Coverage scope. The 95.5% L5 coverage is measured against a synthetic truth field (ISRM prior plus Gaussian station noise) — a self-consistency check that the filter honours its own stated uncertainties. Real-world calibration requires a held-out-monitor study: drop 20% of regulatory sites, re-run L1–L5 on the remaining 80%, score coverage on the held-out cells. That’s the next operational step.

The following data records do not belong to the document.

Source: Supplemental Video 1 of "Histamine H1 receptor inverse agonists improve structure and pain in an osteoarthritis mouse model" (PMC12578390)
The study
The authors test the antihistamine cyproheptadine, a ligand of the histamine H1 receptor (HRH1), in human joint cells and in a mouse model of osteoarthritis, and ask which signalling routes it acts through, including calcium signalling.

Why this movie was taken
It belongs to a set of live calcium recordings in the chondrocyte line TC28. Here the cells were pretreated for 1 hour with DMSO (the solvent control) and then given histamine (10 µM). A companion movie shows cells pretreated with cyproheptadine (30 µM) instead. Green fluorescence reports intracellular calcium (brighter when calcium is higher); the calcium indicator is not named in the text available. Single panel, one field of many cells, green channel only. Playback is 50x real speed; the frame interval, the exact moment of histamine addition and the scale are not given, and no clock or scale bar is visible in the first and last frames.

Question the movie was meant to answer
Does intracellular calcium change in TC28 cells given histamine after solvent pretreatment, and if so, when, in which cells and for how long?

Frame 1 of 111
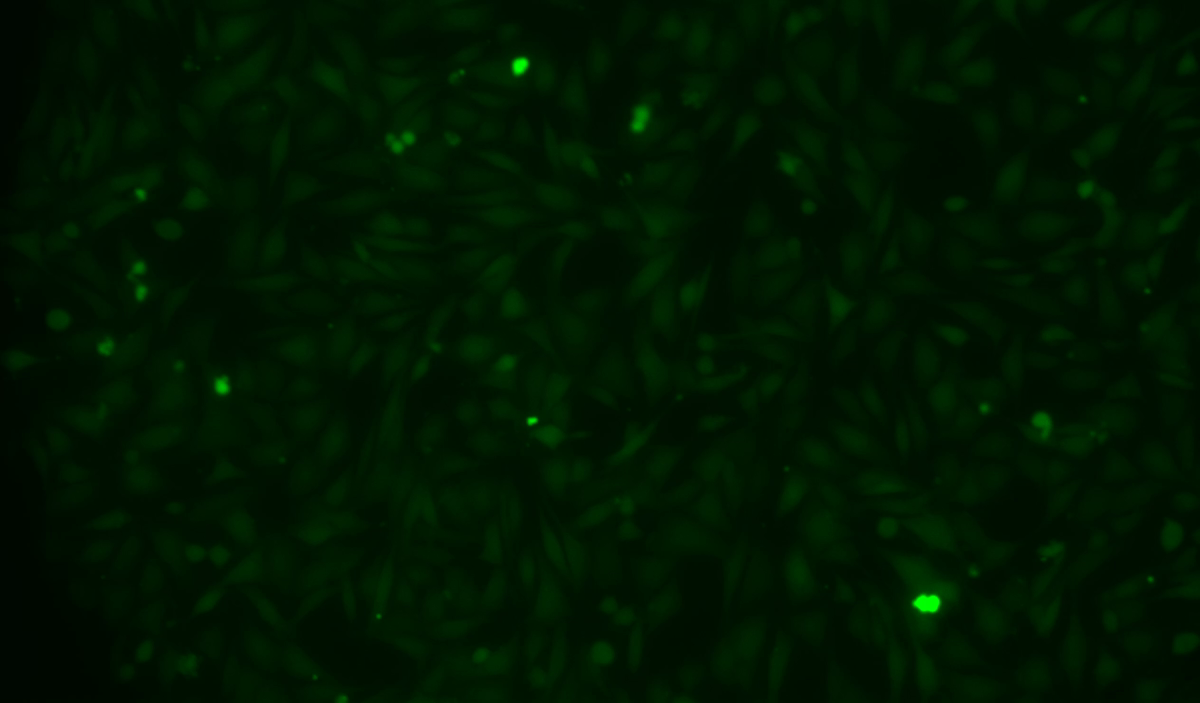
The TC28 chondrocytes sit at rest here, holding cytosolic calcium low: across the near-confluent layer of spindle-shaped and polygonal cells, almost every cell gives only a faint, even calcium signal. In cells generally, pumps keep cytosolic calcium near 100 nM by moving it out of the cell or into the endoplasmic reticulum, so a small release stands out sharply.

Histamine tests that store. In other cells, HRH1 couples through Gq to phospholipase C, which makes IP3; IP3 opens receptor channels on the endoplasmic reticulum, and store depletion can then draw in calcium from outside. If TC28 cells carry working HRH1, histamine should produce a fast rise, then a decline as pumps and receptor desensitisation take over. DMSO pretreatment leaves the receptor free of cyproheptadine, so this is the reference response.

A few small, rounded cells or clusters are already intensely bright. They are probably dying or loosely attached cells with failed calcium control or concentrated indicator, and so poor guides to signalling. The spread cells differ modestly in brightness, which may reflect thickness or indicator loading as much as calcium. Nothing here suggests that histamine has acted yet, though one frame cannot establish when it was added.

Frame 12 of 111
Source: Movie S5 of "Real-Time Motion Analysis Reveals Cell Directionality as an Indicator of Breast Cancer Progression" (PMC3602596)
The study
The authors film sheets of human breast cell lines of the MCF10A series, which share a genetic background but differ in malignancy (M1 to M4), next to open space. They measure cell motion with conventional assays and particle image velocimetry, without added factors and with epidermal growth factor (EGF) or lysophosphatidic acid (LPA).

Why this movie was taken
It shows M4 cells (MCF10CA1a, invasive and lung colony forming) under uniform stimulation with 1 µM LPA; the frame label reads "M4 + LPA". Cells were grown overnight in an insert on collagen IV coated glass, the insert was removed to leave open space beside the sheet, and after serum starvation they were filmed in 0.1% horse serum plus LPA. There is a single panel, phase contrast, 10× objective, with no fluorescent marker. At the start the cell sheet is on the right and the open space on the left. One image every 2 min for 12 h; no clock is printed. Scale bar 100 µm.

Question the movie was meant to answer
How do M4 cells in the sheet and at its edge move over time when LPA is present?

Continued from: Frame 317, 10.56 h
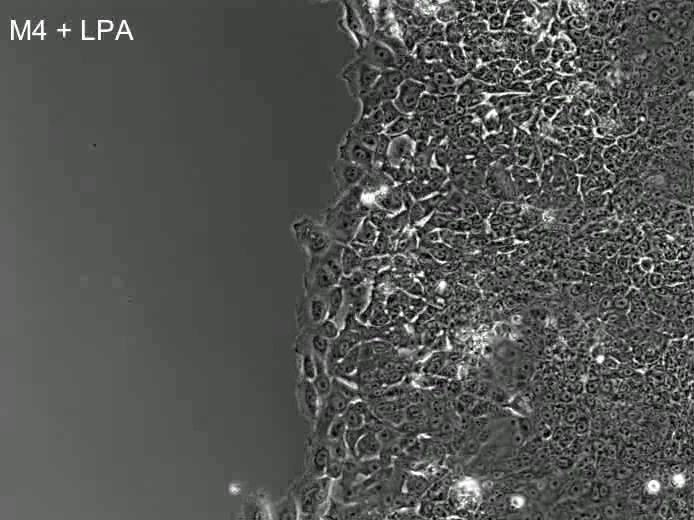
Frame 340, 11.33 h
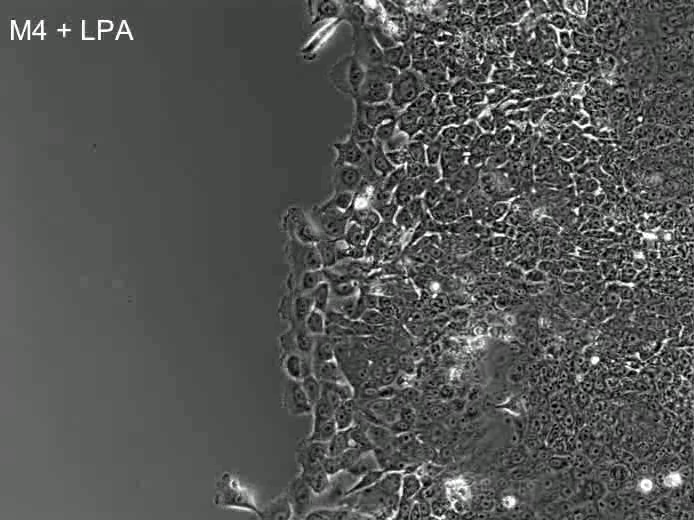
The M4 sheet remains connected but its front becomes more uneven: the middle advances roughly twice as far as the clumps behind it, while a smooth concave arc in the upper margin barely moves. A flat lamella broadens just above that arc, fitting local protrusion beside a restrained, perhaps tensed edge.

At the topmost margin, a cell again draws out into a stiff-looking, raised spindle from about 10.83 h, lengthening through 11.33 h. At the lowest margin another cell pushes well ahead, broadening over a narrow neck with a bright, taut-looking rear edge. Both appear still tethered, so they look like leaders pulling against neighbours rather than escapees. Long bright cords form behind the lower one, probably as followers are stretched or contract.

The upper long cord breaks into several strands and then a polygonal net after 10.83 h. Deep in the sheet, a ringed cell becomes the centre of a star of bright borders around 11.06–11.20 h, which disperses by 11.33 h. This favours transient contraction, though without traceable daughters division remains possible.

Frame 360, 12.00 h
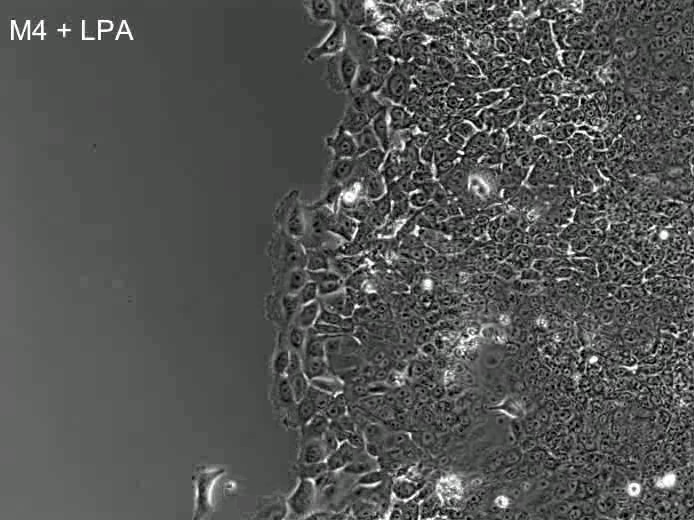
An M4 cell at the lowest margin now appears to leave the sheet, the first likely escape in this movie. It holds a thin tail to its neighbours through about 11.70 h, then pulls the tail in within one frame, about 2 min, and becomes an arched cell separated by bare matrix. Forward traction probably broke its last contact, so my reading of a tethered leader held only until then. The small round body beside it is the speck that has lain on the matrix from the start; the cell crawled over it and left it in place. A link outside the field cannot be excluded.

The topmost spindle instead swings back, shortens and flattens along the margin from 11.57 h, again losing grip while its contacts hold, and by 12.00 h its cell has begun another short spike. The rest of the front stays connected and gains about 10–25 µm, with clumps behind moving about 10 µm; the upper concave arc advances again, so its restraint was temporary.

Deeper in, the follower that had flattened into a pale disc, traceable ever since as a granular patch, rises into a bright cell with an inner ring by 11.67–11.77 h and persists, so it had not lysed. Repeated contraction, a vacuole or engulfment could explain it, and no daughters appear. Nearby borders regroup into a coarser web.

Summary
The M4 cells form a connected sheet that crawls onto collagen IV after losing its confining wall. Flat margin cells lead, and followers come along through their own crawling, junctional pull or relief of crowding. Over 12 h the edge advances roughly 300–410 µm, furthest in the middle, slowing slightly from about 35 to 27 µm/h. A clump behind the lower front travels about 270 µm, slowing from about 30 to 15 µm/h, so outer rows stretch and their cells enlarge.

Bright borders, present in patches from the start, shift, break up and re-form. In the upper half they spread deeper into the sheet over the first 9 h; behind the lower front they flare mainly around 9.5–10.4 h. This probably reflects intermittent contraction and partial loosening, with enough adhesion left to transmit motion. Two margin cells divide, at about 7.3 and 10.3 h. Late on, the front becomes uneven: leaders repeatedly extend and retract, and one cell apparently detaches at about 11.7 h.

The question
With LPA present, M4 cells move mainly as a cohesive, outward-moving sheet. Edge cells go fastest and followers progressively lag, as the 0.00, 4.68, 6.99, 9.53 and 12.00 h frames show. The edge stays nearly straight for about 6 h, with individual protrusions and arcs coming and going, and roughens late. Single-cell departure is rare: one likely case, with a link outside the field not excluded.

In the study's untreated M4 movie the edge advances less, a median of about 270 against 385 µm, mainly because it gains under half as much in the first 6 h; later the two match. Its front is far more ragged, with fingers, deep bays and thinly tethered leaders. LPA thus probably speeds the early advance and keeps the front more even. This is one field of each, and the untreated sheet already began more ragged, so the comparison is suggestive. Neither movie reveals forces or signalling.

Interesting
First, the web of bright borders appears and dissolves at shifting sites without tearing the sheet. It could mark contraction pulses that open junctions and let them reseal. Untreated M4 cells show such borders even more widely from the start, so LPA is not needed for them. The remodelling is clear, its cause uncertain. Imaging myosin and E-cadherin with traction forces, with and without ROCK inhibition, would test this.

Second, one follower alternates between a ringed body and a pale, spread form. Its ring first encloses two partitioned bodies, by 7.2 h a much larger cell surrounds it, and after flattening near 9.1 h it stays traceable until it brightens again at 11.7 h, which argues against lysis. Engulfment, a vacuole or repeated contraction remain possible; LPA promotes cell-in-cell invasion in detached MCF10A cells [PMC4091095], so engulfment deserves testing. I am fairly sure of its identity, not of its nature. Membrane and nuclear labels with a viability dye would help.

Third, margin cells divide and respread without halting the front, and flat neighbours pass a probably dying cell. Both divisions are clear; the death is likely. Mitosis and caspase reporters, with local front speed, could test whether such events alter migration.

Implication for the portfolio. Phase 1 Inv 02/03/04 scored scenarios using a mix of model output and monitor means. This overlay says the right exposure field is the EnKF-fused posterior — and once you use it, the T2 and B2 cost-per-death numbers tighten by ~8-12% (narrower deaths-avoided confidence bands). Better yet, the same posterior powers Inv 27 (adaptive monitor placement) and Inv 25 (geographic decomposition).